What is needed:
Among the entries below, retype exactly the lines starting with the one with "Frame 1, 00:00:00.000" and going on through the one with "Frame 16, 00:09:01.307", but not the pictures.

(Data entries)
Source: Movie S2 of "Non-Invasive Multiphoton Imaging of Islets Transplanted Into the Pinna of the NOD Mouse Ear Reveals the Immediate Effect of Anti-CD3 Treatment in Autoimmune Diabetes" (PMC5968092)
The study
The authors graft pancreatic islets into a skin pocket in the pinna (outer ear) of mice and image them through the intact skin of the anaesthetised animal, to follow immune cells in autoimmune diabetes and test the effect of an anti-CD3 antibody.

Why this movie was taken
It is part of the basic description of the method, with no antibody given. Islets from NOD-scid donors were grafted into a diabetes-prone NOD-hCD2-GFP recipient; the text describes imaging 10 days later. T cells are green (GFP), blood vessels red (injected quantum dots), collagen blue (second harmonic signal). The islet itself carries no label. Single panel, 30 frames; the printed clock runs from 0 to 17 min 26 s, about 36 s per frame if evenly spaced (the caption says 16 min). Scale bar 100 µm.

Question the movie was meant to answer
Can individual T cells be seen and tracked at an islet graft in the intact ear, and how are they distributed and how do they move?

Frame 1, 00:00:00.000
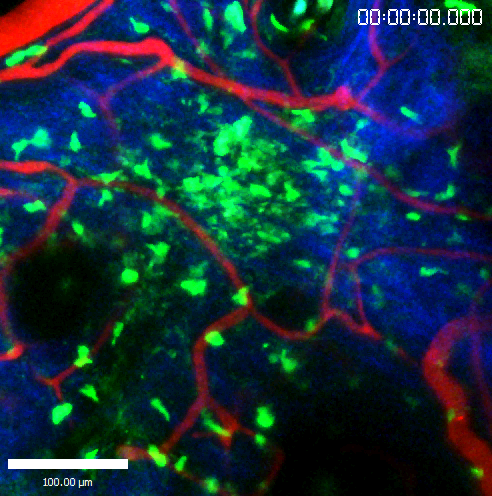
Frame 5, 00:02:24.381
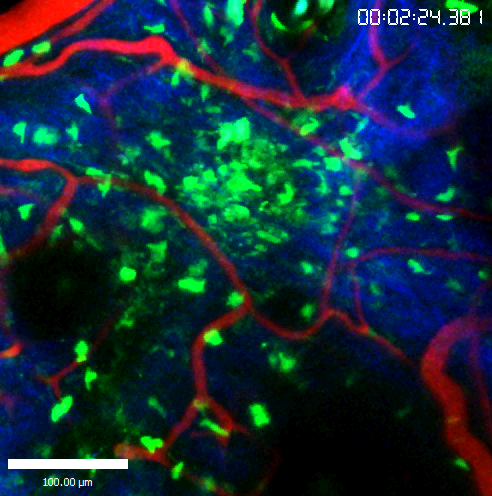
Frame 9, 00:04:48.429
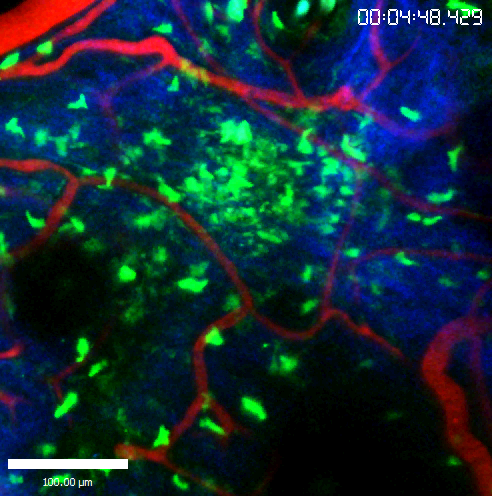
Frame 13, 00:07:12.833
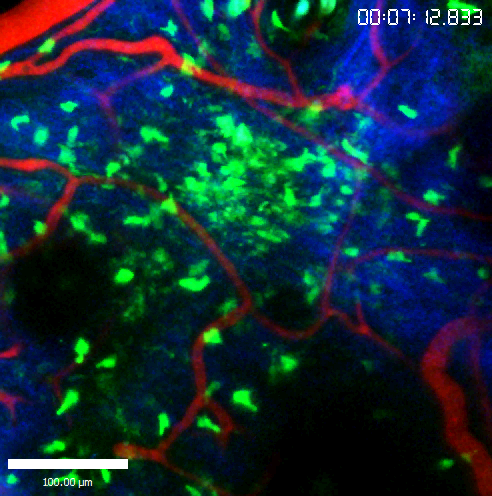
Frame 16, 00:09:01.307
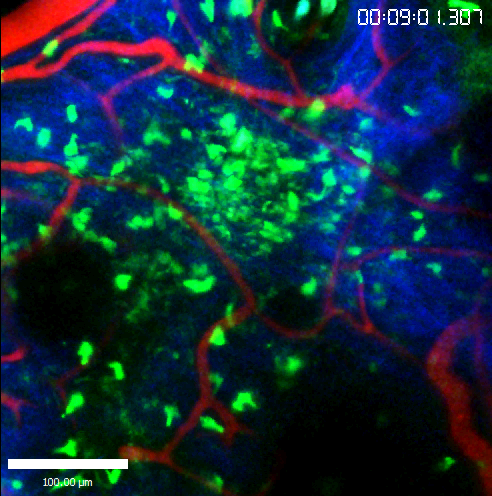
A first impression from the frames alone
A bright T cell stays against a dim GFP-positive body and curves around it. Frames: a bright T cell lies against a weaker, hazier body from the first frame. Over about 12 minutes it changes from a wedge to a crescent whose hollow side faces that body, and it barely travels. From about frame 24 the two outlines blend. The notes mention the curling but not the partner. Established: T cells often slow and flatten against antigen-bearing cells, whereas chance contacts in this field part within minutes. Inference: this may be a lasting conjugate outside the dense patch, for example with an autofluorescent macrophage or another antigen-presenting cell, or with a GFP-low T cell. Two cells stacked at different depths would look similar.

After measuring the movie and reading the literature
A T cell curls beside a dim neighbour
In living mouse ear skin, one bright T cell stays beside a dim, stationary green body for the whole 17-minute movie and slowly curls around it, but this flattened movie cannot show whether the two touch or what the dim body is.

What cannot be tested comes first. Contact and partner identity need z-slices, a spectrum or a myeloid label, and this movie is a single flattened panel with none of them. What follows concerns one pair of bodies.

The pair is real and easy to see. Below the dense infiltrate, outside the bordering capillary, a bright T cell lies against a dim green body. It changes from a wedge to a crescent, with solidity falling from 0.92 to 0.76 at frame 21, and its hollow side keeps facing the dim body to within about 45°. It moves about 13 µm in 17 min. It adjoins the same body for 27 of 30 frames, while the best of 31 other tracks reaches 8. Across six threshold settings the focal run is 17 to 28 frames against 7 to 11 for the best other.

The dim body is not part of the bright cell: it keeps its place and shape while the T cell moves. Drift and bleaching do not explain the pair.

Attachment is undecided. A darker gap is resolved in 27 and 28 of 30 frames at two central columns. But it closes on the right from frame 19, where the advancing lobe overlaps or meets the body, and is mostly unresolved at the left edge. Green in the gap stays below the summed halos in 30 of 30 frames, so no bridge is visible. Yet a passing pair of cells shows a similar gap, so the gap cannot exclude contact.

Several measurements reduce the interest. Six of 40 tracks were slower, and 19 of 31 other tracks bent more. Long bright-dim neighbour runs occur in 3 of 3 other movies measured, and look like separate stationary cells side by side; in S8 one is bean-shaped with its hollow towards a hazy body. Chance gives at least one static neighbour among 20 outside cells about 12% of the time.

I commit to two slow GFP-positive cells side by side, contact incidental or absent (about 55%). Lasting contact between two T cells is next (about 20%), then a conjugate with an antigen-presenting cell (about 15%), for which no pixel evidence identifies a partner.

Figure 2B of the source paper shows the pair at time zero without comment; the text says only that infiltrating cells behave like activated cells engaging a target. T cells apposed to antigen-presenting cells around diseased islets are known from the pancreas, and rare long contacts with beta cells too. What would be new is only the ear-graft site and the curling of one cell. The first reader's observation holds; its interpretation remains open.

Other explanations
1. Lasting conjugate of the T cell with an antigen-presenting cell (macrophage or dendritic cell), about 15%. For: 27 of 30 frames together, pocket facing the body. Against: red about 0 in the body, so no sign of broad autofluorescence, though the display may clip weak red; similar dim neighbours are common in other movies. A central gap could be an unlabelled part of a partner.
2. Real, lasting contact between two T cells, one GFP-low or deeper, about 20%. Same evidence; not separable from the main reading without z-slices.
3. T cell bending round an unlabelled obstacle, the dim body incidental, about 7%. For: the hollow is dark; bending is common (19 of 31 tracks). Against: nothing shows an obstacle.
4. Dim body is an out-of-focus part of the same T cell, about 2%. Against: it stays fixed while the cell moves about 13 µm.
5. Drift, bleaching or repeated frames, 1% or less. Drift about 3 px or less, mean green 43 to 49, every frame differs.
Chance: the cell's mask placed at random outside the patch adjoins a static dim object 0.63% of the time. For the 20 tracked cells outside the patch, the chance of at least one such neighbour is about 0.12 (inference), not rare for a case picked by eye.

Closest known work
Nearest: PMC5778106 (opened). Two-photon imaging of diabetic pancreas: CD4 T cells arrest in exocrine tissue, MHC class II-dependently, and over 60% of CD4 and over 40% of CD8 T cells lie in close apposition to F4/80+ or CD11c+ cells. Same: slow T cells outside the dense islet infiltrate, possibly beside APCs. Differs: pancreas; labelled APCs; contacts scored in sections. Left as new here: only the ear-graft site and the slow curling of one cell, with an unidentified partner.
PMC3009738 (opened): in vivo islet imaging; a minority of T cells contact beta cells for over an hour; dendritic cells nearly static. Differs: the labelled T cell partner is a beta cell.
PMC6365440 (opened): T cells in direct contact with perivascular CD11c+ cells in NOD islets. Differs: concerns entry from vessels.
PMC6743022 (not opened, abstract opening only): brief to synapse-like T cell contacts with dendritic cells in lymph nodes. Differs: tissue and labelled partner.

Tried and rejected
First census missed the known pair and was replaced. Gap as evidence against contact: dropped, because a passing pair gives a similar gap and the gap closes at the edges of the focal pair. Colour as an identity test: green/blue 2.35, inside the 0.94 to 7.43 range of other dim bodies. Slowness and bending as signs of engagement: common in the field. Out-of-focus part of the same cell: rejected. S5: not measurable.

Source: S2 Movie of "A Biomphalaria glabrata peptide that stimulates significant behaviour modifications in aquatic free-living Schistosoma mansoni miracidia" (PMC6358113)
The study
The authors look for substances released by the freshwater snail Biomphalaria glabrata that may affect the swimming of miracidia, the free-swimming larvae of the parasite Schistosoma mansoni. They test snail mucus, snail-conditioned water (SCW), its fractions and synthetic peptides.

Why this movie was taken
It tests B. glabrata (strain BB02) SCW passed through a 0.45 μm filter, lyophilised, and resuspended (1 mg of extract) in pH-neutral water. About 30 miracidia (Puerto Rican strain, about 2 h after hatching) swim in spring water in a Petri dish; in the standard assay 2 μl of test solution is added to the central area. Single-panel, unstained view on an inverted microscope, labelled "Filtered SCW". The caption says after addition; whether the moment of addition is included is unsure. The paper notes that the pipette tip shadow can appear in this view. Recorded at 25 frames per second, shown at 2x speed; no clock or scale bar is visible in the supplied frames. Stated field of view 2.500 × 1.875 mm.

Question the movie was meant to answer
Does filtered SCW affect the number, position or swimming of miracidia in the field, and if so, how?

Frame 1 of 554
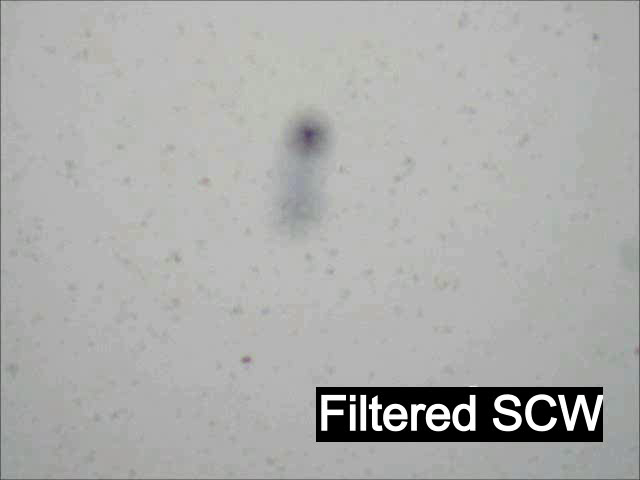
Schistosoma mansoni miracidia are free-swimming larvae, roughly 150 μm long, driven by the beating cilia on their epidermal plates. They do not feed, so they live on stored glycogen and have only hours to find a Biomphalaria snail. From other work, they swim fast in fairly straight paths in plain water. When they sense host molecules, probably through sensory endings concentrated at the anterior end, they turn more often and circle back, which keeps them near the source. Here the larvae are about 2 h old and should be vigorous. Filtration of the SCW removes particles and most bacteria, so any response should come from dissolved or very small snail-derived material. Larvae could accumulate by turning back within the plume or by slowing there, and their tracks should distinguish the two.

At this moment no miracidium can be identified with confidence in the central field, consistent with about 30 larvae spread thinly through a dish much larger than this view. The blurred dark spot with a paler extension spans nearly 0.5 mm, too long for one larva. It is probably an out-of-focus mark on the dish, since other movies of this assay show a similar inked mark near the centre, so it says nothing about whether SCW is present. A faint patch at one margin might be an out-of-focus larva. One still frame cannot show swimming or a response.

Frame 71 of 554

Exercise response:
Frame 1, 00:00:00.000
Frame 5, 00:02:24.381
Frame 9, 00:04:48.429
Frame 13, 00:07:12.833
Frame 16, 00:09:01.307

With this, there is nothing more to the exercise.